Das Landgericht München I hat die Angeklagte heute wegen Totschlags zu einer Jugendstrafe von 3 Jahren 8 Monaten verurteilt.
Die Große Jugendkammer geht von folgendem Sachverhalt aus: Die zum Tatzeitpunkt 19jährige Angeklagte sei in einem engen Familienverbund in einem konservativ-katholischem Wertegefüge aufgewachsen. Sie sei dann ungewollt schwanger geworden. Eine Abtreibung sei vor ihrem familiären Hintergrund für sie keine Option gewesen. Im Mai 2023 habe sie im Badezimmer des Anwesens ihrer Eltern einen Sohn lebend und gesund zur Welt gebracht. Anschließend habe sie die Spülung der Toilette so oft hintereinander betätigt, bis das darin befindliche Kind tot war. Die Rechtsmedizinerin hatte ein Ersticken durch Ertrinken als Todesursache festgestellt. Der Vorsitzende Richter Christoph Limmer hielt fest, dass das Kind einen mehrminütigen Todeskampf habe durchleiden müssen. Die Angeklagte sei voll schuldfähig gewesen.
Die Angeklagte hatte den Sachverhalt eingeräumt.
Anders als Staatsanwalt Felix Prokop ging die Kammer nicht von einem Mord aus niedrigen Beweggründen aus, sondern bewertete die Tat als Totschlag. Die Tat sei nicht allein aus krasser Eigensucht begangen worden. Die Kammer erkannte vielmehr ein ganzes Motivbündel. So habe die Angeklagte Angst gehabt, das Bild der Familie nach außen zu beschädigen und die Erwartungen ihrer eigenen Familie zu enttäuschen. Die Angeklagte habe sich bei der Geburt in einer äußerst schwierigen Situation befunden.

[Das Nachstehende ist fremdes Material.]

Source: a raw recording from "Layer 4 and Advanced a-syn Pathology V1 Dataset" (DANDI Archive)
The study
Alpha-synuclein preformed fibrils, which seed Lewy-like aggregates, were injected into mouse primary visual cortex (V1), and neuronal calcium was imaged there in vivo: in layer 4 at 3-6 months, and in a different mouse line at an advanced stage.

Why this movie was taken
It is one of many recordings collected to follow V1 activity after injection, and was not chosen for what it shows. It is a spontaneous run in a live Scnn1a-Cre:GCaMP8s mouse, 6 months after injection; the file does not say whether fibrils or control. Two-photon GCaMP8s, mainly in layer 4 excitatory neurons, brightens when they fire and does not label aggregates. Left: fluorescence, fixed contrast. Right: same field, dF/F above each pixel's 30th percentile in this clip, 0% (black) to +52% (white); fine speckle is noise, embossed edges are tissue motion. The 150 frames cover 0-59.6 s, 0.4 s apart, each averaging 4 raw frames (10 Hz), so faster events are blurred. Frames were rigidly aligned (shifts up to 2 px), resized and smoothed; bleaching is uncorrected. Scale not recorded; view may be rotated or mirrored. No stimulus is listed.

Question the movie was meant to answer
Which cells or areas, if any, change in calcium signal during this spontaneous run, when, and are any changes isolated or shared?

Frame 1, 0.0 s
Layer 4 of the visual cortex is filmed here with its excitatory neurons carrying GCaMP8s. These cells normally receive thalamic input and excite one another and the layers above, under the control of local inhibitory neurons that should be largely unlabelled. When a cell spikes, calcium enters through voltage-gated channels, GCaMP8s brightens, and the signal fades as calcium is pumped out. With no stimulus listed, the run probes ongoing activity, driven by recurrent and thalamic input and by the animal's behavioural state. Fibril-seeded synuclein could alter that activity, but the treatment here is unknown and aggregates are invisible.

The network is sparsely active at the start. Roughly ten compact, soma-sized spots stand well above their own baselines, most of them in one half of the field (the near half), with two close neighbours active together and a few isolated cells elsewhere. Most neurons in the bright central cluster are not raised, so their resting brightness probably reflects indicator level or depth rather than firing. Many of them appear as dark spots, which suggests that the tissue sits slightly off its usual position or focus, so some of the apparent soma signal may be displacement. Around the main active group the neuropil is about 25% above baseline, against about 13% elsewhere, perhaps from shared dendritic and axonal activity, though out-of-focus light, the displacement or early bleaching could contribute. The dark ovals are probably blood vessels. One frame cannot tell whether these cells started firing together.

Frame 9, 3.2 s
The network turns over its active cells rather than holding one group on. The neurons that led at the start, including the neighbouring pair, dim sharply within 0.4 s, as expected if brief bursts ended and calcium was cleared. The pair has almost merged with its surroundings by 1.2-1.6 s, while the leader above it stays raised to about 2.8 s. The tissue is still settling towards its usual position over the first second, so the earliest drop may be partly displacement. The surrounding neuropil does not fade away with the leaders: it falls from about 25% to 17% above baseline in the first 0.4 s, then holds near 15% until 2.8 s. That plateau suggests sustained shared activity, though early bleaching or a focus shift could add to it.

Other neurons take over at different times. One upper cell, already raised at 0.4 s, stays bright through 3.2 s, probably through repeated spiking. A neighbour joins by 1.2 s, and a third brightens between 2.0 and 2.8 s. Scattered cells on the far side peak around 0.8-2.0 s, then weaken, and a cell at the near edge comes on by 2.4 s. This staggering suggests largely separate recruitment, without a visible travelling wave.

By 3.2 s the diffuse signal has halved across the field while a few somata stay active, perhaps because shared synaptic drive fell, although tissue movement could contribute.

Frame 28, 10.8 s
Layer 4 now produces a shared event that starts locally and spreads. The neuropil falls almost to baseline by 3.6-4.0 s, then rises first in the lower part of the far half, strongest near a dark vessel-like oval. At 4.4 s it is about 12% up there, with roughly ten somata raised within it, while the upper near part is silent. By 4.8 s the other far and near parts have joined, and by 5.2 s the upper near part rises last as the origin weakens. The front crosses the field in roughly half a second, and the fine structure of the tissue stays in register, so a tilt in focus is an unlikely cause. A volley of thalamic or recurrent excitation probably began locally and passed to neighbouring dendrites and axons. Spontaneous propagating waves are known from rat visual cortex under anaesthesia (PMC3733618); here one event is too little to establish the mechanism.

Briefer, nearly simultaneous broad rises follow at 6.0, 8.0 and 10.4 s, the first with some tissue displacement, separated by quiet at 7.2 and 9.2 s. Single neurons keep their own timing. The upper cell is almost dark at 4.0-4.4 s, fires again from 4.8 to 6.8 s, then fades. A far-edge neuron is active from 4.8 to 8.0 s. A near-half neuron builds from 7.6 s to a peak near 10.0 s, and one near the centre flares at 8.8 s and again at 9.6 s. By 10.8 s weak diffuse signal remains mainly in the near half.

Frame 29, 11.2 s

Die Angeklagte sei nach Jugendstrafrecht zu verurteilen gewesen, weil sie in ihrer Entwicklung trotz Arbeitstätigkeit insgesamt noch eher einer Jugendlichen als einer Erwachsenen entsprochen habe
Der Vorsitzende Richter Christoph Limmer hob hervor, dass in diesem Verfahren anders als in vielen anderen Verfahren niemand für das Opfer der Tat habe sprechen können. Die Angeklagte habe dem Kind die Möglichkeit genommen, in diesen Tagen seinen ersten Geburtstag zu feiern. Die Schwere der Schuld habe daher die Verhängung einer Jugendstrafe erfordert. Diese könne sich auch – anders als von der Verteidigerin Birgit Schwerdt beantragt – nicht im bewährungsfähigen Bereich bewegen. Es sei dringend notwendig, dass sich die Angeklagte bewusst mache, was sie getan habe und sich damit auseinandersetze.
Der Vorsitzende lobte in der mündlichen Urteilsbegründung die schnelle und gute Ermittlungsarbeit der Mordkommission.
Zuletzt ordnete das Gericht die Fortdauer der Untersuchungshaft an.
Das Urteil ist nicht rechtskräftig. Der Verteidigung und der Staatsanwaltschaft München I sowie der Nebenklage steht das Rechtsmittel der Revision zum Bundesgerichtshof offen, das binnen einer Woche ab heute eingelegt werden müsste.